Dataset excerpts
- - -
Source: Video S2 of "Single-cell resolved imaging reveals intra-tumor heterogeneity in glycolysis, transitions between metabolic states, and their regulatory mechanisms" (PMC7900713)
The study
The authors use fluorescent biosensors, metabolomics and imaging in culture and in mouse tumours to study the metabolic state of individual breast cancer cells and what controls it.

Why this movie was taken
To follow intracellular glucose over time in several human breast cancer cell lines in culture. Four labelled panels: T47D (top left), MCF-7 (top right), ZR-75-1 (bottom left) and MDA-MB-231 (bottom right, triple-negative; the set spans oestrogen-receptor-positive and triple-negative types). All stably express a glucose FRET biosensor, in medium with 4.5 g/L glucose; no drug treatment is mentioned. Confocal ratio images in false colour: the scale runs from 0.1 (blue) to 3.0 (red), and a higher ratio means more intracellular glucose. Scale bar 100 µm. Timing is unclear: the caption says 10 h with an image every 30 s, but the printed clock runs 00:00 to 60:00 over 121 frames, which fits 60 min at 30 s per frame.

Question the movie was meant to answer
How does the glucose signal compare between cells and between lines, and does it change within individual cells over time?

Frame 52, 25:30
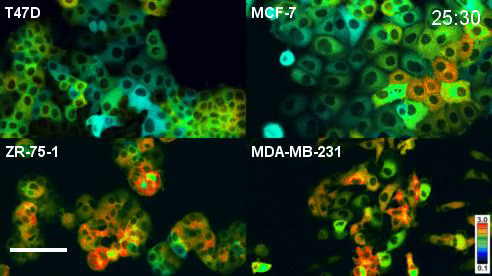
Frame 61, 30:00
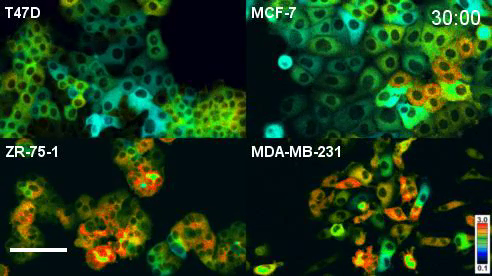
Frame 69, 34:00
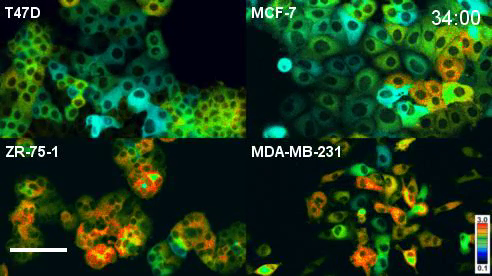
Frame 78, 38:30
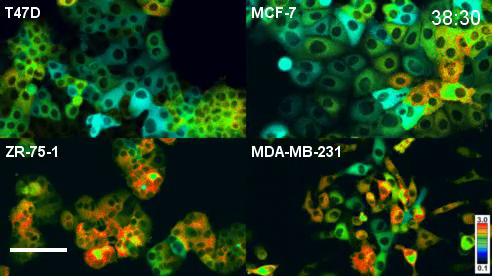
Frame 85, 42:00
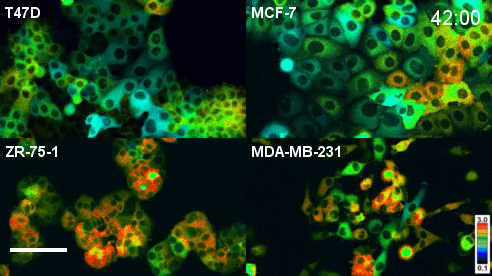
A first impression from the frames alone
Glucose reversals in cells of different lines cluster in time: high near 24:00-26:00, low near 30:00-36:00, higher again near 42:00-45:00. Seen: the T47D cell peaks near 24:00 and is low by 30:00. The MCF-7 cell below the hot group peaks near 25:30, is low from about 30:00 to 38:30 and intermediate again by 42:00-44:30. The MDA-MB-231 upper-edge cell is higher near 25:30, lowest near 34:00 and intermediate by 42:00. Its neighbour is lowest near 36:00 and rising by 42:00, and a ZR-75-1 cell starts to rise near 42:00. Most neighbours do not follow, and one outer-edge MDA-MB-231 cell has an extra rise at 34:00, so this is not a global ratio shift. Inference: if the wells were imaged together, a mild shared disturbance (temperature, evaporation, focus, illumination) could tip only cells close to a switching point. Chance, and selection of noticed cells, could also produce it.

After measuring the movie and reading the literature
Glucose reversals in separate cell lines show no clustering
A few breast cancer cells really do lose and regain glucose-sensor signal during the movie, but among the cells that could be tracked the claimed high-low-high timing is no commoner than its opposite, so a shared trigger across the four lines is not supported.

The first reader saw single cells in four breast cancer lines rise, fall and rise again in their glucose signal, and proposed that these reversals gather in time, as if a shared disturbance had tipped cells near a switching point. Some swings are real; the gathering is not supported. The decisive controls (acquisition logs, raw channels, a glucose-insensitive sensor) could not be run from the movie.

Of eight named cells, three show a peak, fall and at least partial return: the flat T47D cell (1.27, 0.97, 1.10), the lower MCF-7 cell (1.57, 1.22, 1.48) and the upper MDA-MB-231 cell (1.72, 0.96, return by eye). Two fall from a plateau and recover, the ZR-75-1 cell has neither peak nor dip, and two have late traces spoiled by neighbours. The first three also cycle outside the claimed windows.

I then followed what could be followed: 380 clusters, only 37 of them in the motile MDA-MB-231 panel. The colour decoding recovers the imposed glucose withdrawal in Video S1. The claimed high-low-high sequence occurs in 12 of 380 clusters, its opposite in 13, and surrogates give 13.4 (p=0.61). Claimed windows hold 13.1% of turning points against 15.1% expected (p=0.82). Peaks do predominate in the early window (29 v 14), but they also do so, 46 to 22, in the supposed trough.

Some measurements lean the other way. The T47D and upper MDA-MB-231 cells match at r=0.89, although 3.2% of cross-panel pairs match as well. MCF-7 tiles show ten claimed and no opposite patterns. Any-time synchrony is marginal and setting-dependent (p 0.03-0.51). A disturbance touching under about a tenth of cells would often be missed.

The time base matters. A MCF-7 cell is round by frame 10 and divides by 28, and 121 frames at 5 min is exactly the stated 10 h. I infer 5 min per frame, against the caption's 30 s, so each fall or rise probably lasts an hour or two.

The best account is slow, uncoordinated fluctuation plus selection of conspicuous cells; what causes each reversal is untested. The source already reports and plots such fluctuation, without timing across lines or a statement that the dishes were imaged together; its D183A sensor appears only in a growth curve. Asynchronous metabolic pulses in mammary cells are known with other reporters (PMC5730373).

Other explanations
1. Mild shared disturbance (temperature, evaporation, focus) tipping near-threshold cells (about 5%). For: any-time synchrony at some settings, p 0.02-0.05. Against: claimed pattern 12 v 13 of 380, not robust, pooled variance not above panel-shift null, p=0.28. Needs logs and proof of joint imaging; Methods passages describe glass-bottom dishes and do not say the lines were imaged together.
2. Global ratio or display shift, bleaching, splice (under 5%). Panel-mean detrended SD 0.008-0.035; no duplicate frames and no frame-difference jump in the window. ZR-75-1 does drift slowly warmer over the movie, which is not a reversal.
3. Division-linked dips: seen in one MCF-7 cell, frames 8-38, and Fig 2C plots a dip at mitosis. The named T47D, ZR-75-1 and MDA-MB-231 cells are not rounded at the dip. Divisions were not counted systematically.
4. Overlap, z-movement or track mixing: likely in 2 of 8 named cells (MDA-MB-231 dim and outer); not evident in the static T47D cell.
5. Neighbour coupling inside a panel, for example MCF-7: pooled variance exceeds independent shifts (0.0090 v 0.0027), and the two adjacent bright MCF-7 cells dip together; but one cell can give several clusters or tiles, so this is untested.

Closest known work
PMC7900713 (source, opened): same cells, sensor and movie; reports single-cell fluctuation and line-specific variance; does not test timing across lines.
PMC5730373 (Hung et al. 2017, eLife; opened, passages read) is the nearest outside paper: single mammary epithelial cells show AMPK pulses that are asynchronous among cells under iodoacetate; under oligomycin at 17 mM glucose the average period is about 2.5 h, first synchronous then desynchronised. They argue that asynchrony speaks against environmental artefact. Differs: AMPK/NADH reporters, MCF10A, mostly with inhibitors.
PMC10419005 (opened, passages read): NADH oscillations in single HeLa/DU145 cells, poorly synchronised; 0.005-0.07 Hz, seconds to minutes, usually after starvation.
PMC8933717, PMC5122899 (search openings only): glucose FRET imaging in adipocytes and spheroids.
Left as new: nothing positive. Only the negative check of cross-line timing in this one movie is not in the papers I read.

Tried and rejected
A per-panel circular-shift test gave p=0.048-0.053 for any-time synchrony, but peaks cannot be scored near the ends, which favours false agreement; trend-preserving phase-randomised surrogates replaced it (p=0.02-0.10) and a 12-setting sweep gave p=0.03-0.51. A flat-rate expectation suggested extra peaks at 45-57 (42 v 27), but the excess continues into 61-73, where the claim needs troughs. Max/min in wide windows gave 25 high-low-high clusters at the claimed time and 32-40 at many other offsets; some offsets give fewer, as low as 10. Contaminated or out-of-field MDA-MB-231 tracks were discounted in the named-cell reading; 55 of 105 MDA-MB-231 seeds failed tracking. Video S3 magnification is too low to follow single cells by eye. Not measured: raw channels, logs, D183A control.
- - -
### Exercise objective
Each line of the data in which the string "study" appears needs to be copied.

### Exercise output
The study
The authors use fluorescent biosensors, metabolomics and imaging in culture and in mouse tumours to study the metabolic state of individual breast cancer cells and what controls it.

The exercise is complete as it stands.